Whether it was pressure, or a plain old shooting slump, that performance was the second of four-straight games in which Harris shot a combined 19-for-63 and just 6-for-27 from deep. Appling and Payne have both played major minutes in Michigan State’s last two games, and Harris has come alive, hitting 10-of-22 from deep and scoring a combined 46 points. The Big Ten’s Freshman of the Year last season is averaging 17.9 points per game (second in the conference), 4.3 rebounds, 2.8 assists, and two steals for the 22-6 Spartans.
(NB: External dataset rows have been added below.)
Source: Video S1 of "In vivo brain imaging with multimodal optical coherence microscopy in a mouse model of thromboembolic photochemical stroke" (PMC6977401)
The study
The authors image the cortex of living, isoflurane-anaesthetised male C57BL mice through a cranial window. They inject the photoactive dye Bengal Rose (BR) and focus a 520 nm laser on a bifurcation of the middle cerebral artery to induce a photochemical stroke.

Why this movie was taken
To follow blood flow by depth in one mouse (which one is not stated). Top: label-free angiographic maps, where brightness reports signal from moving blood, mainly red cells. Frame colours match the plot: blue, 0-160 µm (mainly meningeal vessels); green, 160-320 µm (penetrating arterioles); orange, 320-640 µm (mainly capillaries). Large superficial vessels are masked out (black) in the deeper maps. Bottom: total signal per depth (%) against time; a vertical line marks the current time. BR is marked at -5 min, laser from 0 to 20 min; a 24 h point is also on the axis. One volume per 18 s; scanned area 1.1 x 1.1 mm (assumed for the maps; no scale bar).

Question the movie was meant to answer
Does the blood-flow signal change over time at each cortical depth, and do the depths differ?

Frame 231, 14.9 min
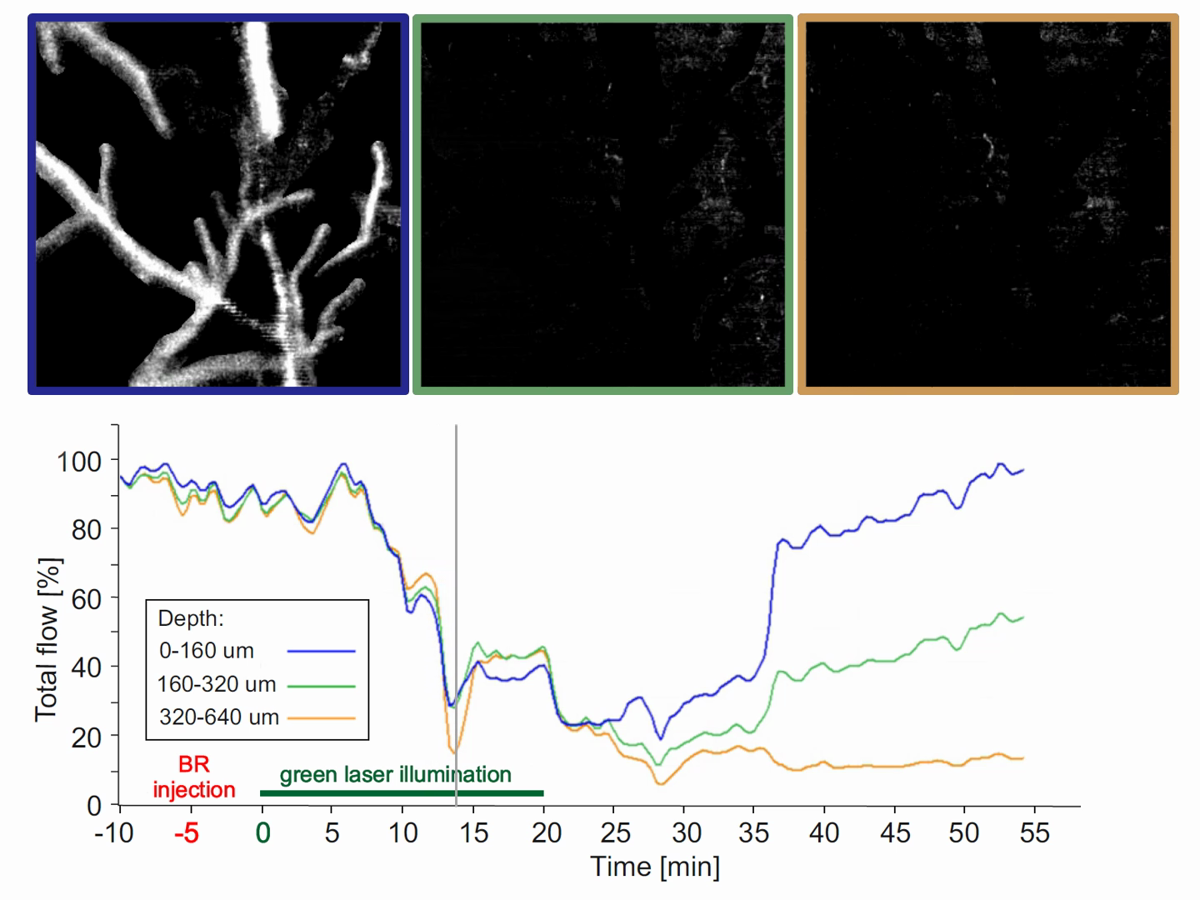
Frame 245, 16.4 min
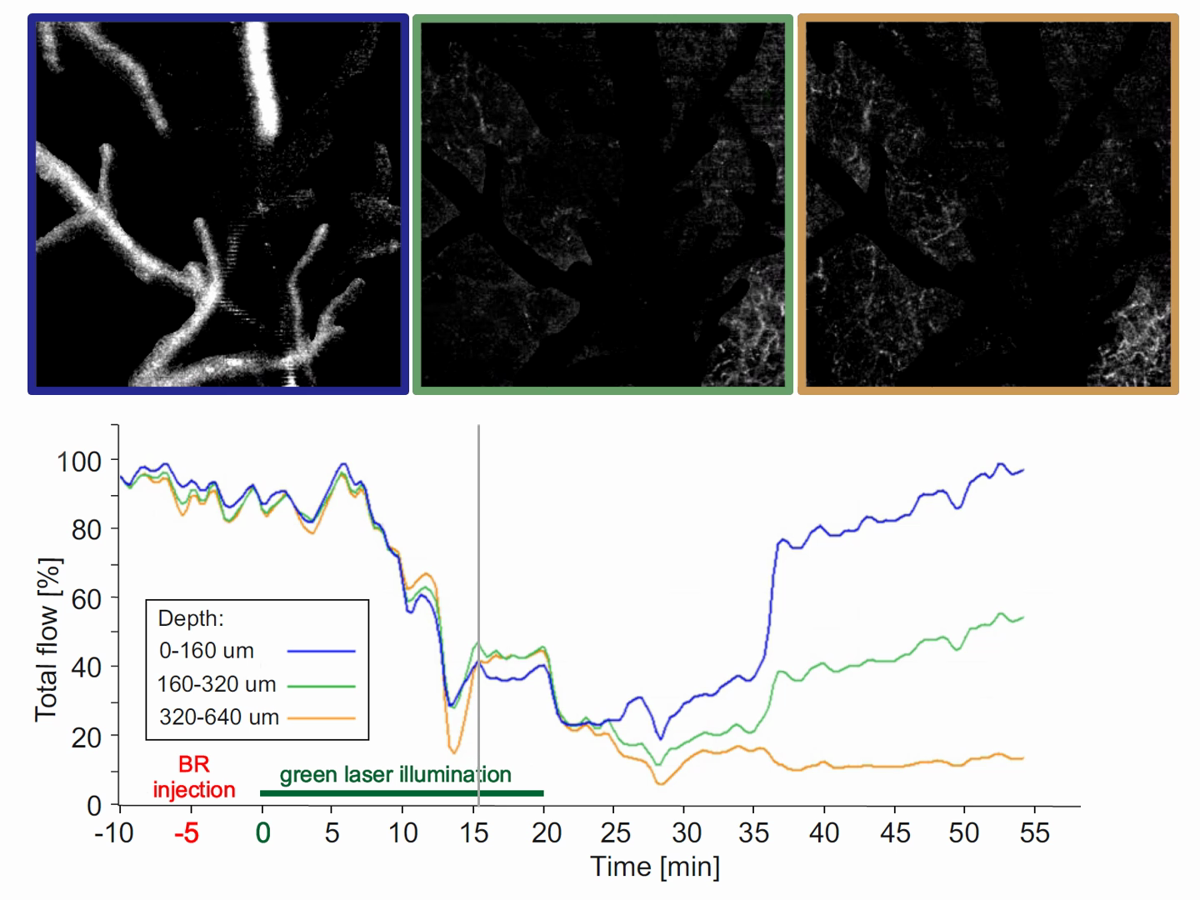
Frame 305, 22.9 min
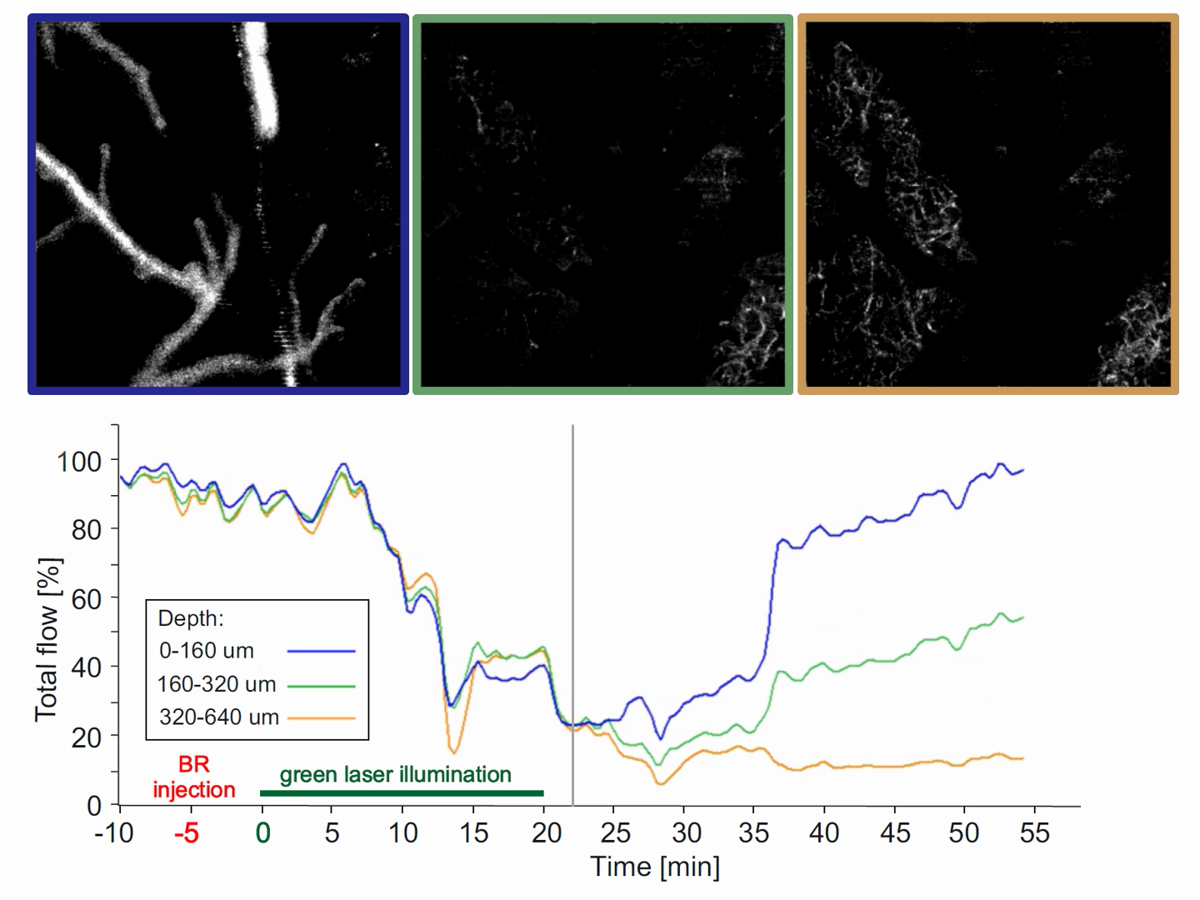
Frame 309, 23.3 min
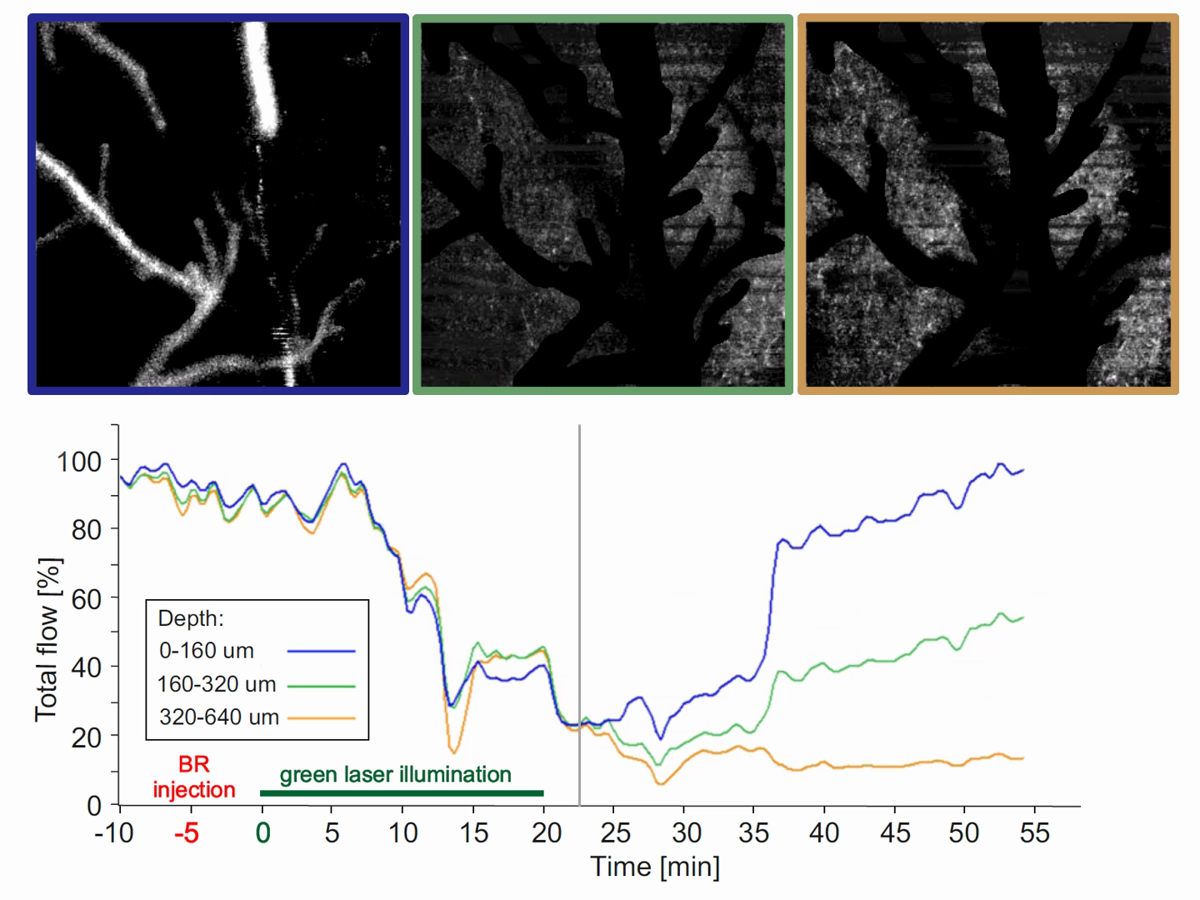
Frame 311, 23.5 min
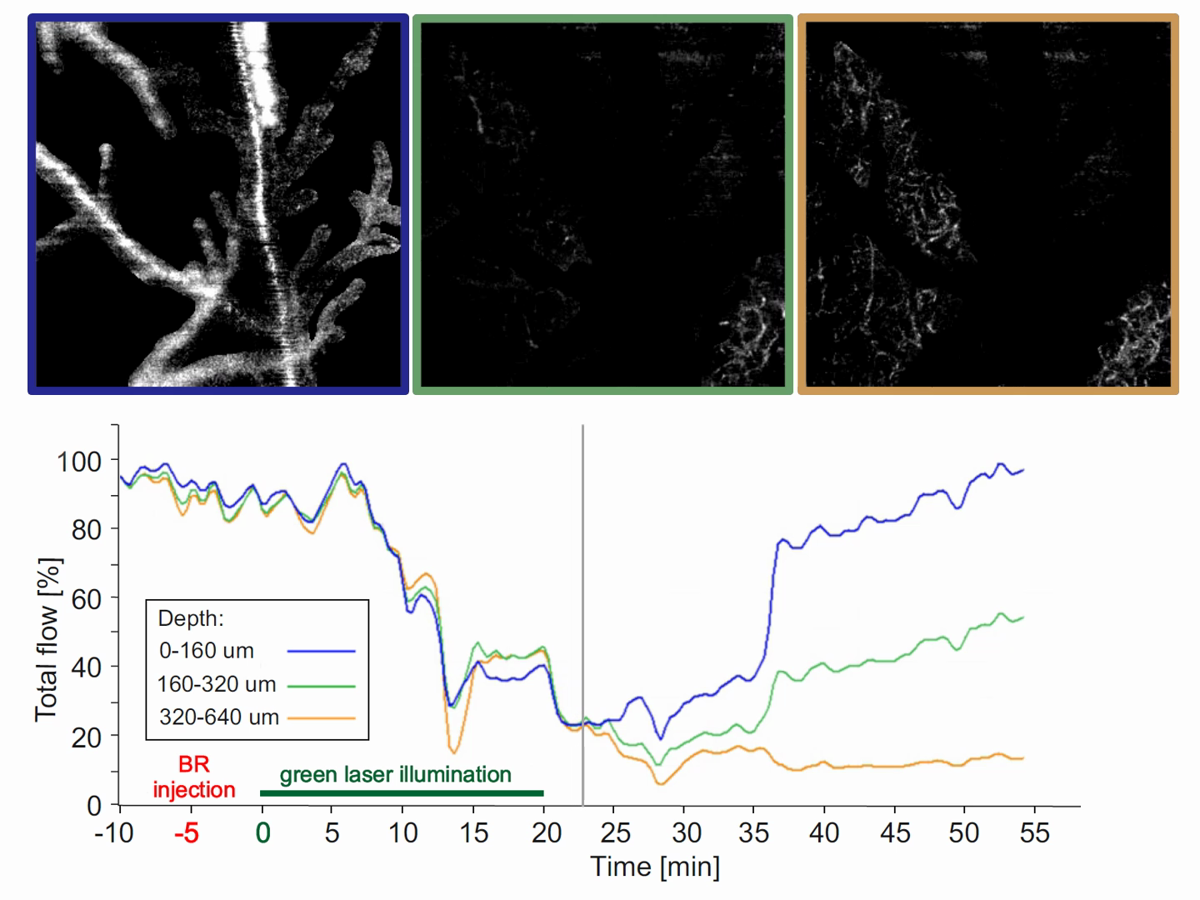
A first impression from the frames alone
Two abrupt joint collapses of left branch and capillaries, with the same recovery order. Frames: near 13.9 and again near 28.4 min on the plot clock, both deeper maps go almost dark within one volume. The left branch empties or narrows in the matching meningeal volume, while the trunk above the occlusion stays full. Both times the lower-right corner recovers first and the left bed follows. Earlier trunk closures left much of the left bed perfused, so a trunk plug alone does not explain this. Established: spreading depolarisation in ischaemic cortex can carry a constriction wave. Inference: two such waves, roughly 15 min apart, may cross the field; an embolus or a brief pressure fall could also act. At 18 s per volume no moving front is resolved, so propagation is not shown.

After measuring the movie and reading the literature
Two brief blackouts of brain capillary flow
During an induced stroke in one mouse, the blood-flow signal of nearly all imaged capillaries and of a surface branch vanished twice, each time within one roughly 17-second scan, and returned corner first over minutes; the cause was not measured, but two whitening waves in one other mouse's movie make vessel-squeezing spreading depolarisations the leading guess.

What is untested comes first. Nothing here records depolarisation, blood pressure or lumen width, and no moving front was resolved inside the collapse volumes. The cause is inferred.

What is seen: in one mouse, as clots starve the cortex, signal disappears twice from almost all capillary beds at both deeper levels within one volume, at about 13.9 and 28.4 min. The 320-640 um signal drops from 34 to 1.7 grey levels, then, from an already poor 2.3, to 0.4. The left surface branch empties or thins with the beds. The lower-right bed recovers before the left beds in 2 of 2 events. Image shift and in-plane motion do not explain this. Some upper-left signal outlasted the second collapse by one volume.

Last year, it was Harris who dealt with an injury. He hurt his left shoulder in the fourth game of the season and although he only missed two games, he never felt good. His offseason priority was to get healthy, which he did. He also watched a lot of film. “The game has slowed down and come easier this year,” he said, specifically mentioning his faster defensive rotations and better vision off of ball screens. “My mind isn’t racing as much as when I was a freshman.”
Appling, a senior, said Harris is probably the best guard he’s ever played with. “He can shoot with a hand in his face and if you leave him open he’s not going to miss.” What makes Harris especially valuable is his work on both ends of the floor. “He defends—you can tell that’s important to him,” said Illinois coach John Groce. “On offense, he makes big shots and difficult shots. He’s one of the better players in our league.”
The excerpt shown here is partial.